[The task]
Nothing but the records, repeated exactly, should form the response.

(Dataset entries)
# # #

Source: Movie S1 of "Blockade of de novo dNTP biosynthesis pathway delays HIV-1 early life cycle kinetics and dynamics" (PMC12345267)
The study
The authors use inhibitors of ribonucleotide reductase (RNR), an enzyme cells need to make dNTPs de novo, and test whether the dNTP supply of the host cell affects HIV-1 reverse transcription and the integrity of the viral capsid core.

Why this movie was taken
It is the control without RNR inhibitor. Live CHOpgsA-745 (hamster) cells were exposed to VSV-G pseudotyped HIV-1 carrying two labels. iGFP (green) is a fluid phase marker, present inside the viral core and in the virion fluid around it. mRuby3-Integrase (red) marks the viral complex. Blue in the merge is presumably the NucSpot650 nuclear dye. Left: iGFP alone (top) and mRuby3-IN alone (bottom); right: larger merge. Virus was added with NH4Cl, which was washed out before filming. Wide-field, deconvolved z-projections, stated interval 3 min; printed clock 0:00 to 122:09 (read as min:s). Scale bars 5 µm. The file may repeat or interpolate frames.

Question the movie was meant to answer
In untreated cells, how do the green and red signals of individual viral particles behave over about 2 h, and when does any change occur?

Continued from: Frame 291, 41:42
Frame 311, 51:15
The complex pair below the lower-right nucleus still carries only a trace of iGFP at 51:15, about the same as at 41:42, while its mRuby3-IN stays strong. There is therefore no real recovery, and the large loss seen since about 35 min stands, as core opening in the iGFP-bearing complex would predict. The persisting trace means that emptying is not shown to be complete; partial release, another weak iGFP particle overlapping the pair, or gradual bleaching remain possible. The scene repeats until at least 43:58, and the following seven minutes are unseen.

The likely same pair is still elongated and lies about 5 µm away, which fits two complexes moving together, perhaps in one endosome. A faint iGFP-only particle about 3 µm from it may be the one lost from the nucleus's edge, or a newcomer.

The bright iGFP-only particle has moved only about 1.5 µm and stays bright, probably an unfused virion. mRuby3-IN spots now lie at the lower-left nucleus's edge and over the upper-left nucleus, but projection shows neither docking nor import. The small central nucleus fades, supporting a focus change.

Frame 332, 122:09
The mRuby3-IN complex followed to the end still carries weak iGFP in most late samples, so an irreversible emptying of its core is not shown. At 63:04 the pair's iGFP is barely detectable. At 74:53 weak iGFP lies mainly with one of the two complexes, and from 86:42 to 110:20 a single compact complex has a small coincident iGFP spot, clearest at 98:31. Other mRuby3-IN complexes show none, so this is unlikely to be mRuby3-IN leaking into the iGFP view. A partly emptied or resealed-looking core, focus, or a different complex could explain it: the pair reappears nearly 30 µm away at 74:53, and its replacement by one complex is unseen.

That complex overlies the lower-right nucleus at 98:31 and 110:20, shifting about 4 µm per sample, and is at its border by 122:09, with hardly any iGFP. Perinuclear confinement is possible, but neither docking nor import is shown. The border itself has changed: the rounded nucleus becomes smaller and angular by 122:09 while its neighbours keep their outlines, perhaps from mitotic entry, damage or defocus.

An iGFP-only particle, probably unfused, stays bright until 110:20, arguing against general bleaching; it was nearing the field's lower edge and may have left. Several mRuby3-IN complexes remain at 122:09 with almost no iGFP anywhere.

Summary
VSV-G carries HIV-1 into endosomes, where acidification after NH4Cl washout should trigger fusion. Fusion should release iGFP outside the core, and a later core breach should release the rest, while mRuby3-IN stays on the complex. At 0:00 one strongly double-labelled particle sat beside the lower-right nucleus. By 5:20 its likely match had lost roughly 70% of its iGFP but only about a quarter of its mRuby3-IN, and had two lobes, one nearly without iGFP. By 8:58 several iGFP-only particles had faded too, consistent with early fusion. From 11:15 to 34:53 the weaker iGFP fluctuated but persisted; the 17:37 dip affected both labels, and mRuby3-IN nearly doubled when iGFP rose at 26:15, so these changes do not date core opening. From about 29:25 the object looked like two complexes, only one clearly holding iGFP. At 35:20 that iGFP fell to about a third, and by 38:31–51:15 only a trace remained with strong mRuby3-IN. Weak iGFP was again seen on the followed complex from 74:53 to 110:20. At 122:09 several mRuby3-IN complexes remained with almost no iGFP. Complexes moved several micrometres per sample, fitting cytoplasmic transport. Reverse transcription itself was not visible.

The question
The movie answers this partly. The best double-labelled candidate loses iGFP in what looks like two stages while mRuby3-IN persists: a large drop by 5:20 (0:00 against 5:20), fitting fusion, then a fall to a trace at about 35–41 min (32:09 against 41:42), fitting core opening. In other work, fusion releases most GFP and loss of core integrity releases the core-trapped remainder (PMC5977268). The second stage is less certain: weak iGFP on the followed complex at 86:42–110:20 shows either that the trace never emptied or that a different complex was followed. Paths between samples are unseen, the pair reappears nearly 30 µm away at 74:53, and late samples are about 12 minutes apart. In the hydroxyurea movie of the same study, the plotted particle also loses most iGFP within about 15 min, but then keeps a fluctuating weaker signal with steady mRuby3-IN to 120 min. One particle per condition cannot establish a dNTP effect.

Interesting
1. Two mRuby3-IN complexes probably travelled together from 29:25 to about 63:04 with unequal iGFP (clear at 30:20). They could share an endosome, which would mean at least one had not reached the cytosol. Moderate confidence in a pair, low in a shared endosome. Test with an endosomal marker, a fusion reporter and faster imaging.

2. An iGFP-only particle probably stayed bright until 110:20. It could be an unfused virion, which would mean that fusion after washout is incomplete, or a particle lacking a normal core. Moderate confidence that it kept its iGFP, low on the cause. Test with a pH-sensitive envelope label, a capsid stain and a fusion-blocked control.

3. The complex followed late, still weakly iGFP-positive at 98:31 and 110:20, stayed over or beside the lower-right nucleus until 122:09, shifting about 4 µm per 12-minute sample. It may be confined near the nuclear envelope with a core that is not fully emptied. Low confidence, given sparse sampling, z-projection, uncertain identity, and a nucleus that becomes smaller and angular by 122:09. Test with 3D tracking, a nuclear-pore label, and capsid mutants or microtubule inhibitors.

# # #

[Task result]
Source: Movie S1 of "Blockade of de novo dNTP biosynthesis pathway delays HIV-1 early life cycle kinetics and dynamics" (PMC12345267)
The study
The authors use inhibitors of ribonucleotide reductase (RNR), an enzyme cells need to make dNTPs de novo, and test whether the dNTP supply of the host cell affects HIV-1 reverse transcription and the integrity of the viral capsid core.

Why this movie was taken
It is the control without RNR inhibitor. Live CHOpgsA-745 (hamster) cells were exposed to VSV-G pseudotyped HIV-1 carrying two labels. iGFP (green) is a fluid phase marker, present inside the viral core and in the virion fluid around it. mRuby3-Integrase (red) marks the viral complex. Blue in the merge is presumably the NucSpot650 nuclear dye. Left: iGFP alone (top) and mRuby3-IN alone (bottom); right: larger merge. Virus was added with NH4Cl, which was washed out before filming. Wide-field, deconvolved z-projections, stated interval 3 min; printed clock 0:00 to 122:09 (read as min:s). Scale bars 5 µm. The file may repeat or interpolate frames.

Question the movie was meant to answer
In untreated cells, how do the green and red signals of individual viral particles behave over about 2 h, and when does any change occur?

Continued from: Frame 291, 41:42
Frame 311, 51:15
The complex pair below the lower-right nucleus still carries only a trace of iGFP at 51:15, about the same as at 41:42, while its mRuby3-IN stays strong. There is therefore no real recovery, and the large loss seen since about 35 min stands, as core opening in the iGFP-bearing complex would predict. The persisting trace means that emptying is not shown to be complete; partial release, another weak iGFP particle overlapping the pair, or gradual bleaching remain possible. The scene repeats until at least 43:58, and the following seven minutes are unseen.

The likely same pair is still elongated and lies about 5 µm away, which fits two complexes moving together, perhaps in one endosome. A faint iGFP-only particle about 3 µm from it may be the one lost from the nucleus's edge, or a newcomer.

The bright iGFP-only particle has moved only about 1.5 µm and stays bright, probably an unfused virion. mRuby3-IN spots now lie at the lower-left nucleus's edge and over the upper-left nucleus, but projection shows neither docking nor import. The small central nucleus fades, supporting a focus change.

Frame 332, 122:09
The mRuby3-IN complex followed to the end still carries weak iGFP in most late samples, so an irreversible emptying of its core is not shown. At 63:04 the pair's iGFP is barely detectable. At 74:53 weak iGFP lies mainly with one of the two complexes, and from 86:42 to 110:20 a single compact complex has a small coincident iGFP spot, clearest at 98:31. Other mRuby3-IN complexes show none, so this is unlikely to be mRuby3-IN leaking into the iGFP view. A partly emptied or resealed-looking core, focus, or a different complex could explain it: the pair reappears nearly 30 µm away at 74:53, and its replacement by one complex is unseen.

That complex overlies the lower-right nucleus at 98:31 and 110:20, shifting about 4 µm per sample, and is at its border by 122:09, with hardly any iGFP. Perinuclear confinement is possible, but neither docking nor import is shown. The border itself has changed: the rounded nucleus becomes smaller and angular by 122:09 while its neighbours keep their outlines, perhaps from mitotic entry, damage or defocus.

An iGFP-only particle, probably unfused, stays bright until 110:20, arguing against general bleaching; it was nearing the field's lower edge and may have left. Several mRuby3-IN complexes remain at 122:09 with almost no iGFP anywhere.

Summary
VSV-G carries HIV-1 into endosomes, where acidification after NH4Cl washout should trigger fusion. Fusion should release iGFP outside the core, and a later core breach should release the rest, while mRuby3-IN stays on the complex. At 0:00 one strongly double-labelled particle sat beside the lower-right nucleus. By 5:20 its likely match had lost roughly 70% of its iGFP but only about a quarter of its mRuby3-IN, and had two lobes, one nearly without iGFP. By 8:58 several iGFP-only particles had faded too, consistent with early fusion. From 11:15 to 34:53 the weaker iGFP fluctuated but persisted; the 17:37 dip affected both labels, and mRuby3-IN nearly doubled when iGFP rose at 26:15, so these changes do not date core opening. From about 29:25 the object looked like two complexes, only one clearly holding iGFP. At 35:20 that iGFP fell to about a third, and by 38:31–51:15 only a trace remained with strong mRuby3-IN. Weak iGFP was again seen on the followed complex from 74:53 to 110:20. At 122:09 several mRuby3-IN complexes remained with almost no iGFP. Complexes moved several micrometres per sample, fitting cytoplasmic transport. Reverse transcription itself was not visible.

The question
The movie answers this partly. The best double-labelled candidate loses iGFP in what looks like two stages while mRuby3-IN persists: a large drop by 5:20 (0:00 against 5:20), fitting fusion, then a fall to a trace at about 35–41 min (32:09 against 41:42), fitting core opening. In other work, fusion releases most GFP and loss of core integrity releases the core-trapped remainder (PMC5977268). The second stage is less certain: weak iGFP on the followed complex at 86:42–110:20 shows either that the trace never emptied or that a different complex was followed. Paths between samples are unseen, the pair reappears nearly 30 µm away at 74:53, and late samples are about 12 minutes apart. In the hydroxyurea movie of the same study, the plotted particle also loses most iGFP within about 15 min, but then keeps a fluctuating weaker signal with steady mRuby3-IN to 120 min. One particle per condition cannot establish a dNTP effect.

Interesting
1. Two mRuby3-IN complexes probably travelled together from 29:25 to about 63:04 with unequal iGFP (clear at 30:20). They could share an endosome, which would mean at least one had not reached the cytosol. Moderate confidence in a pair, low in a shared endosome. Test with an endosomal marker, a fusion reporter and faster imaging.

2. An iGFP-only particle probably stayed bright until 110:20. It could be an unfused virion, which would mean that fusion after washout is incomplete, or a particle lacking a normal core. Moderate confidence that it kept its iGFP, low on the cause. Test with a pH-sensitive envelope label, a capsid stain and a fusion-blocked control.

3. The complex followed late, still weakly iGFP-positive at 98:31 and 110:20, stayed over or beside the lower-right nucleus until 122:09, shifting about 4 µm per 12-minute sample. It may be confined near the nuclear envelope with a core that is not fully emptied. Low confidence, given sparse sampling, z-projection, uncertain identity, and a nucleus that becomes smaller and angular by 122:09. Test with 3D tracking, a nuclear-pore label, and capsid mutants or microtubule inhibitors.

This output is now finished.